● **Task to complete**
In the copy, every record below must appear exactly as given, and no picture may appear.

● **Dataset entries**
- - -
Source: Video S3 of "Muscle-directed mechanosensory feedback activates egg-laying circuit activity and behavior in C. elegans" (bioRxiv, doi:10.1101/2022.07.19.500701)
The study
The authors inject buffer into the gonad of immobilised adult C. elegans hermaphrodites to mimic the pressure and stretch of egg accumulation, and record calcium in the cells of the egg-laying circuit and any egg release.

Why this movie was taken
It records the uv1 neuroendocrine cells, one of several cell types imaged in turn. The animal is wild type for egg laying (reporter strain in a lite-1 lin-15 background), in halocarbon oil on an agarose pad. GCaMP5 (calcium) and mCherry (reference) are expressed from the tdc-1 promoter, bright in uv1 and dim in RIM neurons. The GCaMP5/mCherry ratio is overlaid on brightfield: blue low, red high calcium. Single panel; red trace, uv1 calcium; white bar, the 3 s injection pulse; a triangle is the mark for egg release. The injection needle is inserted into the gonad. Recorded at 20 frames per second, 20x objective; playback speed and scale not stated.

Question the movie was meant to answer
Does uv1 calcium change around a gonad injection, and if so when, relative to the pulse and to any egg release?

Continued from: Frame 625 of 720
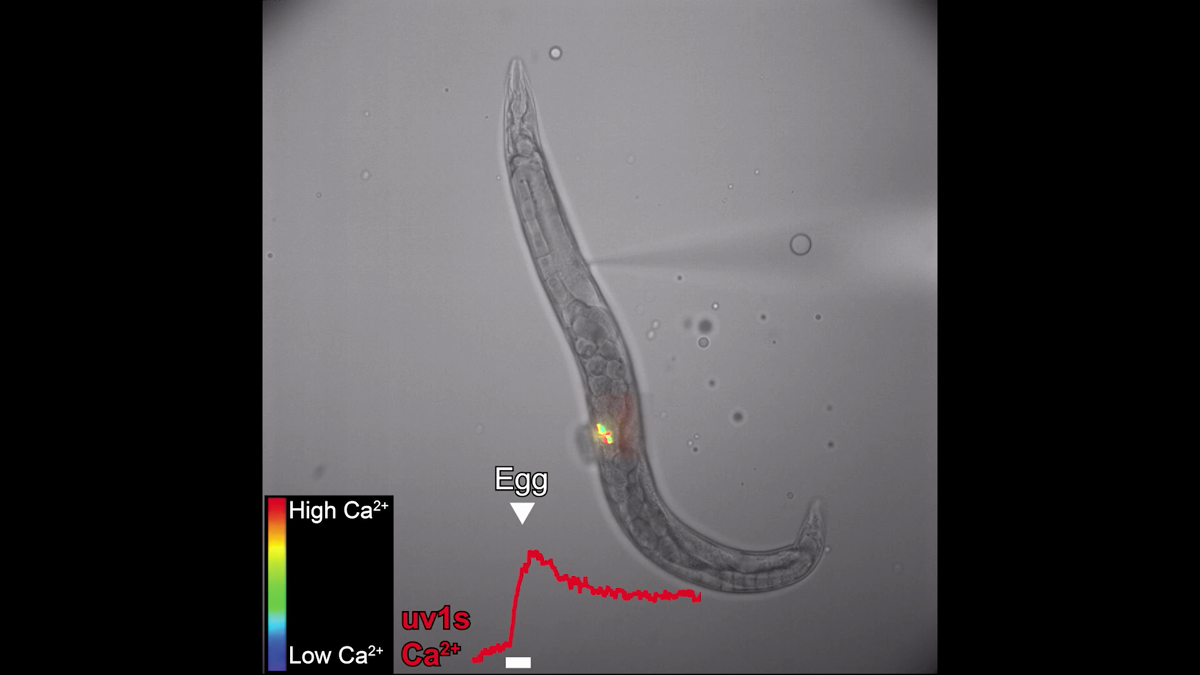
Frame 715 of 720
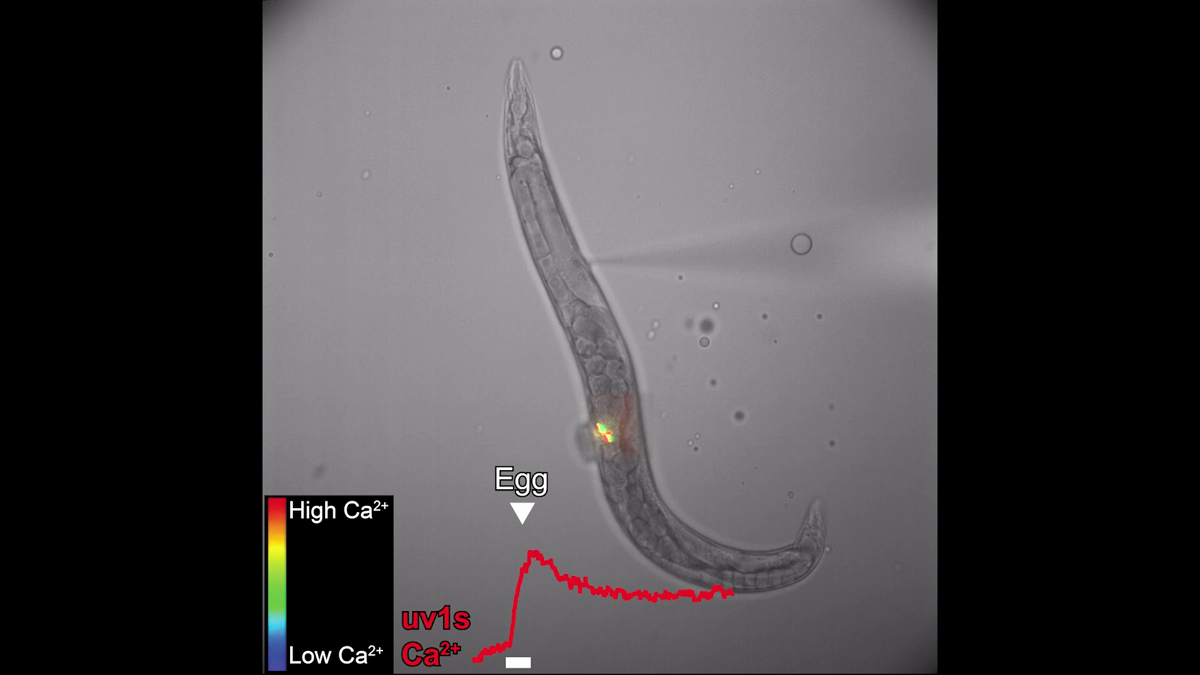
The uv1 cells end the recording with calcium still raised, and recovery has stopped: nearly three-fifths of the injection-evoked rise remains about 23 s after the pulse. Their GCaMP5/mCherry trace makes one small hump, about a second long and some 6% of the rise, then returns. The uv1 cells shift slightly sideways over the same moments, so movement explains it at least as well as a weak transient. A level or slightly rising tail argues further against slow clearance alone. It fits sustained calcium influx, probably under a lasting mechanical load, but also a slow baseline drift or unequal bleaching of the two reporters.

The embryos stay packed, the laid egg still rests at the vulva, and no second release is marked.

Overall, uv1 calcium rose steeply during the pulse and before the only egg release, stepped up again after it, then partly recovered. Egg passage was therefore not needed to start the response, although it may have enlarged it. One animal cannot separate direct stretch from vulval muscle pull or pressure from an egg inside, nor show that uv1 stopped further laying.

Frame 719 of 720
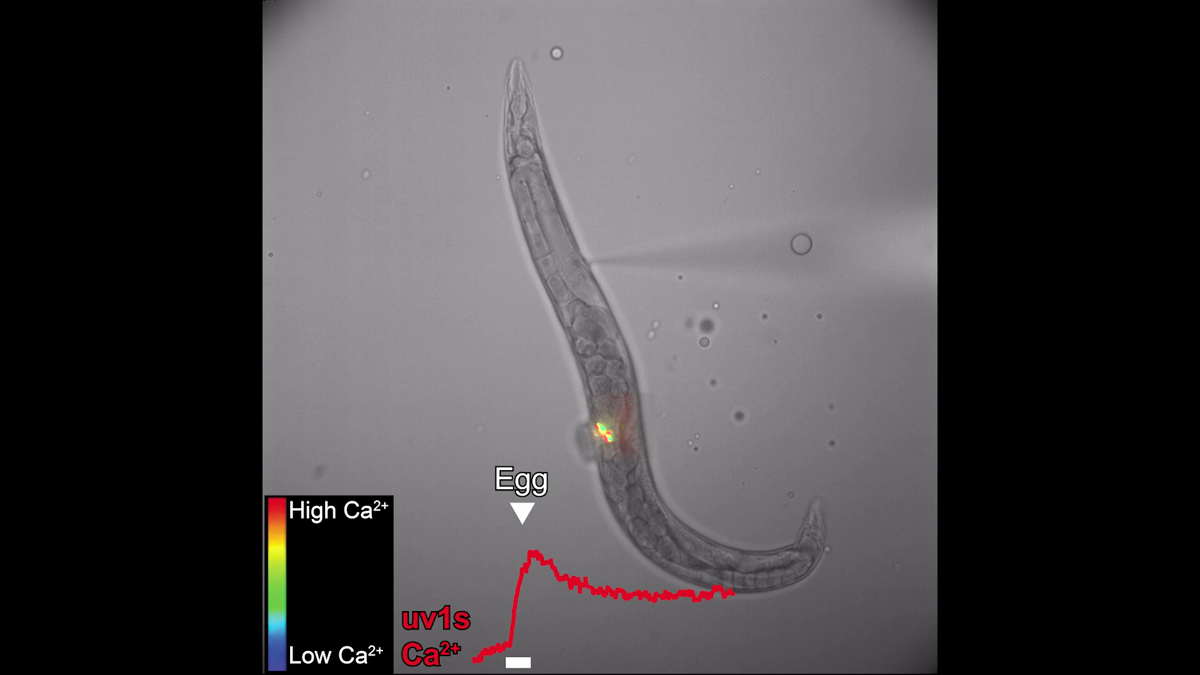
The uv1 cells do not visibly change over these last few frames, a fraction of a second by the bar's 3 s scale. Their GCaMP5/mCherry trace ends where it stood, with a little over half of the injection-evoked rise remaining. Small shifts in the pattern of middle and high ratios within the cells are no larger than frame-to-frame flicker, so they are not a new transient.

The egg-laying system stays quiet around them: the embryos keep their places, the single laid egg rests at the vulva and no second release is marked. So short an interval cannot separate sustained calcium influx under a lasting mechanical load from baseline drift, bleaching or a focus offset. The recording stops before uv1 returns to its pre-pulse level, so how long the elevation lasts remains unknown.

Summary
The uv1 cells sit where the uterus meets the vulva, so uterine filling, vulval muscle pull or a passing egg can deform them. In other work they release tyramine (PMC5142809) and inhibitory neuropeptides (PMC5398689) that restrain laying. Times here use the 3 s bar as ruler. At first embryos packed the uterus while uv1 calcium drifted slightly upward for about 4 s. Injection swelled the gonad arm at the needle and, within half a second, shifted embryos and the uv1 cells themselves. About 0.7-0.8 s after pulse onset uv1 calcium rose steeply, reaching about 85% of its peak by 2.4 s, when one egg emerged. It stepped up again, peaked around the end of the pulse, lost a little over a quarter of the rise over 4 s, then flattened from about 12 s after the pulse. Nearly three-fifths of the rise remained at the end, with the egg resting at the vulva and no second release. Stretch probably started the response, and a retained load may have sustained it.

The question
The uv1 cells did change calcium around the injection, and the movie answers the timing clearly for this animal. The steep rise began during the pulse, about 0.7-0.8 s after onset, and preceded the only egg release, at about 2.4 s, by about 1.7 s (frames 127 and 149). A smaller step followed release by about 0.4 s (frame 175), then partial recovery to a plateau (frames 265–719). This is earlier than in behaving animals, where uv1 transients begin with or just before release (PMC5142809). The cause is answered only partly. Completed egg passage was not needed to start the rise, but direct stretch, vulval muscle contraction and an egg pressing from inside cannot be separated. Muscle pull is a real candidate: in the companion dye-injection recording, vulval muscle calcium also rises after filling starts and before eggs emerge. Pre-pulse drift (frame 91), movement and focus limit the size estimate, and one animal cannot show how typical this is.

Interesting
1. The uv1 cells never return to baseline. Lasting deformation may keep channels open, giving a feedback signal that outlasts the egg. Confidence is low to moderate, because bleaching or a focus offset could contribute, and because in the companion dye-injected animal vulval muscle calcium fell while the injected volume still grew, so retained fluid does not hold calcium up in every cell type. Withdrawing fluid or removing the resting egg should lower a load-driven plateau; uninjected animals and calcium-insensitive GFP/mCherry would test the artefacts.

2. The uv1 rise has two steps, before and after release. Uterine stretch or muscle pull may drive the first and egg passage the second. Confidence is low to moderate, because the second step is only about a seventh of the rise, begins before the pulse ends and coincides with movement of uv1. Comparing injections with and without release, and with vulval muscles silenced, would test it.

3. The animal stays mechanically displaced after injection. The head extends forward, the posterior bend moves outward, and the embryos pushed toward the vulva spring back only about a third of the way before holding still. Retained volume may keep the animal pressurised, which would support the load explanation. Confidence is low to moderate, because posture and focus also shift. Midline length and uterine volume, measured in three dimensions alongside uv1 calcium, would test it.
- - -
● **Answer section**
Source: Video S3 of "Muscle-directed mechanosensory feedback activates egg-laying circuit activity and behavior in C. elegans" (bioRxiv, doi:10.1101/2022.07.19.500701)
The study
The authors inject buffer into the gonad of immobilised adult C. elegans hermaphrodites to mimic the pressure and stretch of egg accumulation, and record calcium in the cells of the egg-laying circuit and any egg release.

Why this movie was taken
It records the uv1 neuroendocrine cells, one of several cell types imaged in turn. The animal is wild type for egg laying (reporter strain in a lite-1 lin-15 background), in halocarbon oil on an agarose pad. GCaMP5 (calcium) and mCherry (reference) are expressed from the tdc-1 promoter, bright in uv1 and dim in RIM neurons. The GCaMP5/mCherry ratio is overlaid on brightfield: blue low, red high calcium. Single panel; red trace, uv1 calcium; white bar, the 3 s injection pulse; a triangle is the mark for egg release. The injection needle is inserted into the gonad. Recorded at 20 frames per second, 20x objective; playback speed and scale not stated.

Question the movie was meant to answer
Does uv1 calcium change around a gonad injection, and if so when, relative to the pulse and to any egg release?

Continued from: Frame 625 of 720
Frame 715 of 720
The uv1 cells end the recording with calcium still raised, and recovery has stopped: nearly three-fifths of the injection-evoked rise remains about 23 s after the pulse. Their GCaMP5/mCherry trace makes one small hump, about a second long and some 6% of the rise, then returns. The uv1 cells shift slightly sideways over the same moments, so movement explains it at least as well as a weak transient. A level or slightly rising tail argues further against slow clearance alone. It fits sustained calcium influx, probably under a lasting mechanical load, but also a slow baseline drift or unequal bleaching of the two reporters.

The embryos stay packed, the laid egg still rests at the vulva, and no second release is marked.

Overall, uv1 calcium rose steeply during the pulse and before the only egg release, stepped up again after it, then partly recovered. Egg passage was therefore not needed to start the response, although it may have enlarged it. One animal cannot separate direct stretch from vulval muscle pull or pressure from an egg inside, nor show that uv1 stopped further laying.

Frame 719 of 720
The uv1 cells do not visibly change over these last few frames, a fraction of a second by the bar's 3 s scale. Their GCaMP5/mCherry trace ends where it stood, with a little over half of the injection-evoked rise remaining. Small shifts in the pattern of middle and high ratios within the cells are no larger than frame-to-frame flicker, so they are not a new transient.

The egg-laying system stays quiet around them: the embryos keep their places, the single laid egg rests at the vulva and no second release is marked. So short an interval cannot separate sustained calcium influx under a lasting mechanical load from baseline drift, bleaching or a focus offset. The recording stops before uv1 returns to its pre-pulse level, so how long the elevation lasts remains unknown.

Summary
The uv1 cells sit where the uterus meets the vulva, so uterine filling, vulval muscle pull or a passing egg can deform them. In other work they release tyramine (PMC5142809) and inhibitory neuropeptides (PMC5398689) that restrain laying. Times here use the 3 s bar as ruler. At first embryos packed the uterus while uv1 calcium drifted slightly upward for about 4 s. Injection swelled the gonad arm at the needle and, within half a second, shifted embryos and the uv1 cells themselves. About 0.7-0.8 s after pulse onset uv1 calcium rose steeply, reaching about 85% of its peak by 2.4 s, when one egg emerged. It stepped up again, peaked around the end of the pulse, lost a little over a quarter of the rise over 4 s, then flattened from about 12 s after the pulse. Nearly three-fifths of the rise remained at the end, with the egg resting at the vulva and no second release. Stretch probably started the response, and a retained load may have sustained it.

The question
The uv1 cells did change calcium around the injection, and the movie answers the timing clearly for this animal. The steep rise began during the pulse, about 0.7-0.8 s after onset, and preceded the only egg release, at about 2.4 s, by about 1.7 s (frames 127 and 149). A smaller step followed release by about 0.4 s (frame 175), then partial recovery to a plateau (frames 265–719). This is earlier than in behaving animals, where uv1 transients begin with or just before release (PMC5142809). The cause is answered only partly. Completed egg passage was not needed to start the rise, but direct stretch, vulval muscle contraction and an egg pressing from inside cannot be separated. Muscle pull is a real candidate: in the companion dye-injection recording, vulval muscle calcium also rises after filling starts and before eggs emerge. Pre-pulse drift (frame 91), movement and focus limit the size estimate, and one animal cannot show how typical this is.

Interesting
1. The uv1 cells never return to baseline. Lasting deformation may keep channels open, giving a feedback signal that outlasts the egg. Confidence is low to moderate, because bleaching or a focus offset could contribute, and because in the companion dye-injected animal vulval muscle calcium fell while the injected volume still grew, so retained fluid does not hold calcium up in every cell type. Withdrawing fluid or removing the resting egg should lower a load-driven plateau; uninjected animals and calcium-insensitive GFP/mCherry would test the artefacts.

2. The uv1 rise has two steps, before and after release. Uterine stretch or muscle pull may drive the first and egg passage the second. Confidence is low to moderate, because the second step is only about a seventh of the rise, begins before the pulse ends and coincides with movement of uv1. Comparing injections with and without release, and with vulval muscles silenced, would test it.

3. The animal stays mechanically displaced after injection. The head extends forward, the posterior bend moves outward, and the embryos pushed toward the vulva spring back only about a third of the way before holding still. Retained volume may keep the animal pressurised, which would support the load explanation. Confidence is low to moderate, because posture and focus also shift. Midline length and uterine volume, measured in three dimensions alongside uv1 calcium, would test it.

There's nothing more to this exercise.